• EXERCISE REQUIREMENTS: Repeat the data below exactly, dropping any pictures it holds.

(Data entries)
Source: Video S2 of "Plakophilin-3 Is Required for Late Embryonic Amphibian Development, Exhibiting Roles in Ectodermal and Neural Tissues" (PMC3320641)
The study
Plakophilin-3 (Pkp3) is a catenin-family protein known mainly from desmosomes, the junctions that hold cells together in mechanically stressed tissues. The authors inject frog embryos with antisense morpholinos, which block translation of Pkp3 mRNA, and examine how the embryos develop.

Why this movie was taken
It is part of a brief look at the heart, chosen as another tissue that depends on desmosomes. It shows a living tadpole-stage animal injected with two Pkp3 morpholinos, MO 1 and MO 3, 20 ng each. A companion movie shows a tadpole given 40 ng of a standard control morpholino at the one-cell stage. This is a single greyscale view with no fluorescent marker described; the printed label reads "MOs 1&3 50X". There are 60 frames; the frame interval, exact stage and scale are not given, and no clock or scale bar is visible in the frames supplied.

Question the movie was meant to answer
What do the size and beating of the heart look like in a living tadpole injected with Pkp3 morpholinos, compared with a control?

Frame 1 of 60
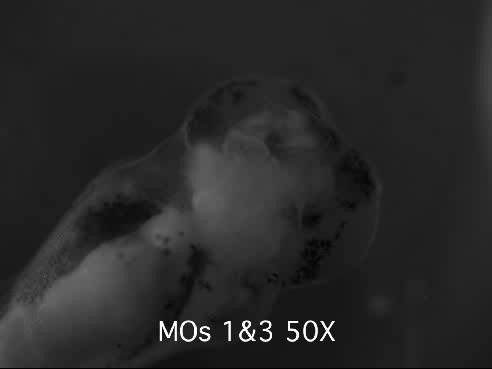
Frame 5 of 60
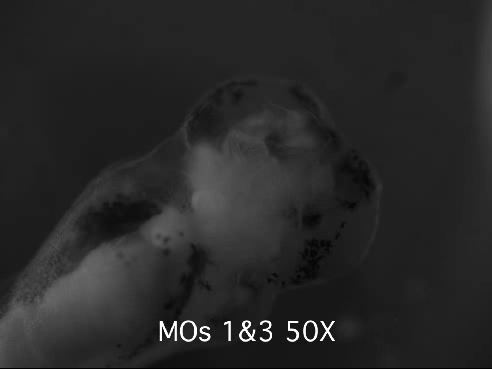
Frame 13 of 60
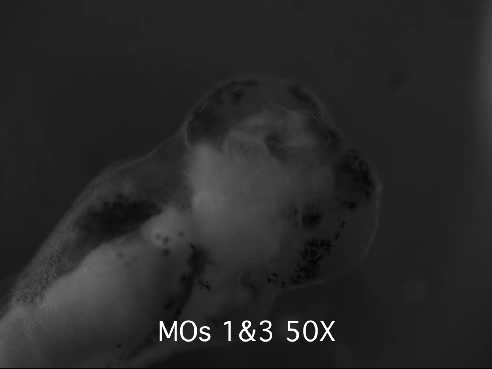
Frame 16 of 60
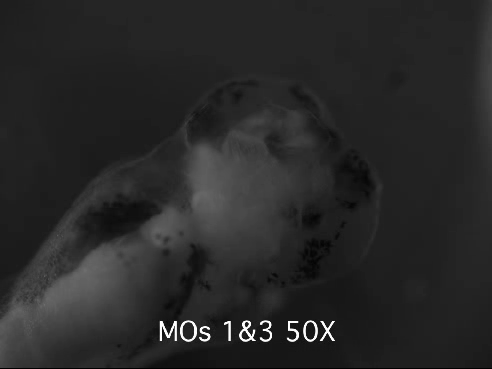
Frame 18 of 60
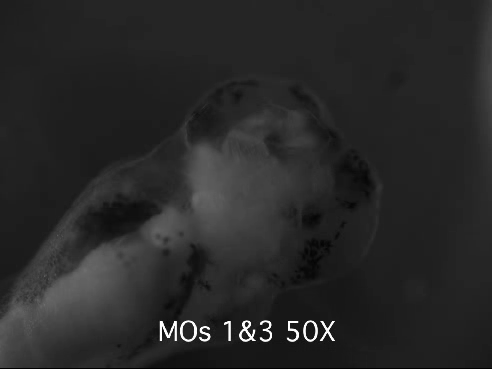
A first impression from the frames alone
Very small heart stroke on a steady rhythm. The bulge's gut-facing edge draws in about ten times (near frames 2, 7, 13, 20, 26, 32, 39, 44, 50 and 56). These times stay within about one frame of an even six-frame spacing, so the spread of five to seven frames may be reading error, not arrhythmia. The edge moves only a few percent of the bulge's visible width. The rhythm therefore looks sound while the output or visible size looks poor. Inference: if Pkp3 loss acts on the heart, it may act on chamber growth, on transmission of force between cells or through general ill health, more than on pacemaking or conduction. A heart partly buried in opaque tissue would give the same view.

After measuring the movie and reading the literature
Small frog heart beats weakly and slowly
In the one Pkp3-depleted tadpole filmed, the heart twitches about ten times with a very small visible stroke, but it beats about three times less often per frame than in the one control tadpole, so its rhythm cannot be called normal; the authors had already reported a small, slow heart.

Three things cannot be tested here: the true beat rate, because neither movie has a clock; a matched stroke, because tracking the control wall failed; and cause, because there is one morphant and one control. 

The first reader described a rounded bulge, probably the heart, twitching about ten times with a tiny stroke. All ten twitches are there. A small patch at the rear of the pale head tissue is the one place with a clear rhythm, repeating every 6.2 frames at the frames listed. The animal hardly drifts, and static tissue gives a far smaller signal. The outer edge moves about 1-1.4 px and a contour just inside about 2.4 px. The stroke looks small, but its size depends on the contour, static edges nearby were noisier than the heart edge, and most of the organ is hidden.

The interpretation fares less well. The reader judged the rhythm sound and argued that Pkp3 loss might spare pacemaking, without measuring the control. There, a larger heart with two alternating chambers is plain, beating about every 2.1 frames. If the movies share a frame interval, this morphant beats roughly three times more slowly. The control lies so close to the sampling limit that its rate is uncertain. Slow pacemaking, conduction, delayed development and ill health all remain open.

The beat spacing is not purely reading error: scatter is about 0.6 frame, against at most 0.16 expected from pixel noise. But most of it comes from one excursion, and the control fits a fixed rhythm no better. Uneven frame capture or ordinary variation would do, so I do not claim arrhythmia.

Poor visible size is supported for this pair: the beating area is 0.17-0.43 of the control's, depending on threshold. Angle, focus and head size differ, so this is not a chamber measurement. 

The source paper already states that surviving morphants have grossly reduced hearts and a slower beat, citing these two movies. I found no stroke or regularity measurement in the passages read or figures viewed. Slow hearts also follow loss of other desmosome proteins in zebrafish. The finding is an accurate description of a known phenotype, with an interpretation that the control movie largely undercuts. A selective loss of stroke would need time-stamped imaging of many stage-matched animals.

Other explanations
1. Sound pacemaking with a selectively weak stroke (first reader). For: one clear spectral peak; fixed-frequency fit as good as the control's. Against: about one third of the control's rate per frame; no matched stroke. About 7%. 
2. Normal heart hidden by opaque tissue and angle. For: only one wall is clear and the view differs. Against: does not explain the slower beat. Probably contributes; about 10% as the full account. 
3. Different frame intervals or aliasing make the rate difference false. For: no clock; the control is near the sampling limit and its file starts with black spliced frames. Against: the authors report slowing; the morphant edge moves in faster than out (mean step 0.46 versus 0.39 px), which is weak evidence. About 8%. 
4. True arrhythmia, a separate question from 1-3. For: scatter well above pixel noise. Against: mostly one excursion at frames 33-43, unknown frame regularity, and a similar misfit in the control. A drifting particle gave no usable clock (rho -0.05). Not supported as a morphant effect.

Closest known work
Nearest: PMC3320641 (opened): the same animal, described as having a small, slow heart. Left as new: only rough numbers for stroke and beat spacing in one animal. 
PMC3903613 (opened at passages): same group and morpholino, restates heart defects; the passages read give no stroke or rhythm. 
PMC10700616 (opened at passages): zebrafish desmoplakin knock-outs have cardiac alterations and slow hearts; it cites slow hearts after transient jup, pkp2, dsc2 and dsp knock-down and raises a pacemaker role. Different genes and species, same kind of effect. 
PMC12155070 (opened at passages): Pkp3 knock-down in Xenopus ciliated cells; no heart passage was returned. 
PMC8828557 (abstract only): PKP2 deficiency reduces contractility in human heart cells; different family member.

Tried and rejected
Whole-body motion as the source: drift at most 0.2 px. Drifting particle as the source: separate, aperiodic path. Pixel noise as the source of the interval scatter: too small. Morphant-specific arrhythmia: not supported after the control fit. Control atrial rim stroke: tracker jumped between contours (254-267 px), discarded. Static-edge amplitude controls: noisier than the heart edge, so amplitude is hedged. Particle speed as a clock: uninformative.

• SOLUTION:
Source: Video S2 of "Plakophilin-3 Is Required for Late Embryonic Amphibian Development, Exhibiting Roles in Ectodermal and Neural Tissues" (PMC3320641)
The study
Plakophilin-3 (Pkp3) is a catenin-family protein known mainly from desmosomes, the junctions that hold cells together in mechanically stressed tissues. The authors inject frog embryos with antisense morpholinos, which block translation of Pkp3 mRNA, and examine how the embryos develop.

Why this movie was taken
It is part of a brief look at the heart, chosen as another tissue that depends on desmosomes. It shows a living tadpole-stage animal injected with two Pkp3 morpholinos, MO 1 and MO 3, 20 ng each. A companion movie shows a tadpole given 40 ng of a standard control morpholino at the one-cell stage. This is a single greyscale view with no fluorescent marker described; the printed label reads "MOs 1&3 50X". There are 60 frames; the frame interval, exact stage and scale are not given, and no clock or scale bar is visible in the frames supplied.

Question the movie was meant to answer
What do the size and beating of the heart look like in a living tadpole injected with Pkp3 morpholinos, compared with a control?

Frame 1 of 60
Frame 5 of 60
Frame 13 of 60
Frame 16 of 60
Frame 18 of 60
A first impression from the frames alone
Very small heart stroke on a steady rhythm. The bulge's gut-facing edge draws in about ten times (near frames 2, 7, 13, 20, 26, 32, 39, 44, 50 and 56). These times stay within about one frame of an even six-frame spacing, so the spread of five to seven frames may be reading error, not arrhythmia. The edge moves only a few percent of the bulge's visible width. The rhythm therefore looks sound while the output or visible size looks poor. Inference: if Pkp3 loss acts on the heart, it may act on chamber growth, on transmission of force between cells or through general ill health, more than on pacemaking or conduction. A heart partly buried in opaque tissue would give the same view.

After measuring the movie and reading the literature
Small frog heart beats weakly and slowly
In the one Pkp3-depleted tadpole filmed, the heart twitches about ten times with a very small visible stroke, but it beats about three times less often per frame than in the one control tadpole, so its rhythm cannot be called normal; the authors had already reported a small, slow heart.

Three things cannot be tested here: the true beat rate, because neither movie has a clock; a matched stroke, because tracking the control wall failed; and cause, because there is one morphant and one control. 

The first reader described a rounded bulge, probably the heart, twitching about ten times with a tiny stroke. All ten twitches are there. A small patch at the rear of the pale head tissue is the one place with a clear rhythm, repeating every 6.2 frames at the frames listed. The animal hardly drifts, and static tissue gives a far smaller signal. The outer edge moves about 1-1.4 px and a contour just inside about 2.4 px. The stroke looks small, but its size depends on the contour, static edges nearby were noisier than the heart edge, and most of the organ is hidden.

The interpretation fares less well. The reader judged the rhythm sound and argued that Pkp3 loss might spare pacemaking, without measuring the control. There, a larger heart with two alternating chambers is plain, beating about every 2.1 frames. If the movies share a frame interval, this morphant beats roughly three times more slowly. The control lies so close to the sampling limit that its rate is uncertain. Slow pacemaking, conduction, delayed development and ill health all remain open.

The beat spacing is not purely reading error: scatter is about 0.6 frame, against at most 0.16 expected from pixel noise. But most of it comes from one excursion, and the control fits a fixed rhythm no better. Uneven frame capture or ordinary variation would do, so I do not claim arrhythmia.

Poor visible size is supported for this pair: the beating area is 0.17-0.43 of the control's, depending on threshold. Angle, focus and head size differ, so this is not a chamber measurement. 

The source paper already states that surviving morphants have grossly reduced hearts and a slower beat, citing these two movies. I found no stroke or regularity measurement in the passages read or figures viewed. Slow hearts also follow loss of other desmosome proteins in zebrafish. The finding is an accurate description of a known phenotype, with an interpretation that the control movie largely undercuts. A selective loss of stroke would need time-stamped imaging of many stage-matched animals.

Other explanations
1. Sound pacemaking with a selectively weak stroke (first reader). For: one clear spectral peak; fixed-frequency fit as good as the control's. Against: about one third of the control's rate per frame; no matched stroke. About 7%. 
2. Normal heart hidden by opaque tissue and angle. For: only one wall is clear and the view differs. Against: does not explain the slower beat. Probably contributes; about 10% as the full account. 
3. Different frame intervals or aliasing make the rate difference false. For: no clock; the control is near the sampling limit and its file starts with black spliced frames. Against: the authors report slowing; the morphant edge moves in faster than out (mean step 0.46 versus 0.39 px), which is weak evidence. About 8%. 
4. True arrhythmia, a separate question from 1-3. For: scatter well above pixel noise. Against: mostly one excursion at frames 33-43, unknown frame regularity, and a similar misfit in the control. A drifting particle gave no usable clock (rho -0.05). Not supported as a morphant effect.

Closest known work
Nearest: PMC3320641 (opened): the same animal, described as having a small, slow heart. Left as new: only rough numbers for stroke and beat spacing in one animal. 
PMC3903613 (opened at passages): same group and morpholino, restates heart defects; the passages read give no stroke or rhythm. 
PMC10700616 (opened at passages): zebrafish desmoplakin knock-outs have cardiac alterations and slow hearts; it cites slow hearts after transient jup, pkp2, dsc2 and dsp knock-down and raises a pacemaker role. Different genes and species, same kind of effect. 
PMC12155070 (opened at passages): Pkp3 knock-down in Xenopus ciliated cells; no heart passage was returned. 
PMC8828557 (abstract only): PKP2 deficiency reduces contractility in human heart cells; different family member.

Tried and rejected
Whole-body motion as the source: drift at most 0.2 px. Drifting particle as the source: separate, aperiodic path. Pixel noise as the source of the interval scatter: too small. Morphant-specific arrhythmia: not supported after the control fit. Control atrial rim stroke: tracker jumped between contours (254-267 px), discarded. Static-edge amplitude controls: noisier than the heart edge, so amplitude is hedged. Particle speed as a clock: uninformative.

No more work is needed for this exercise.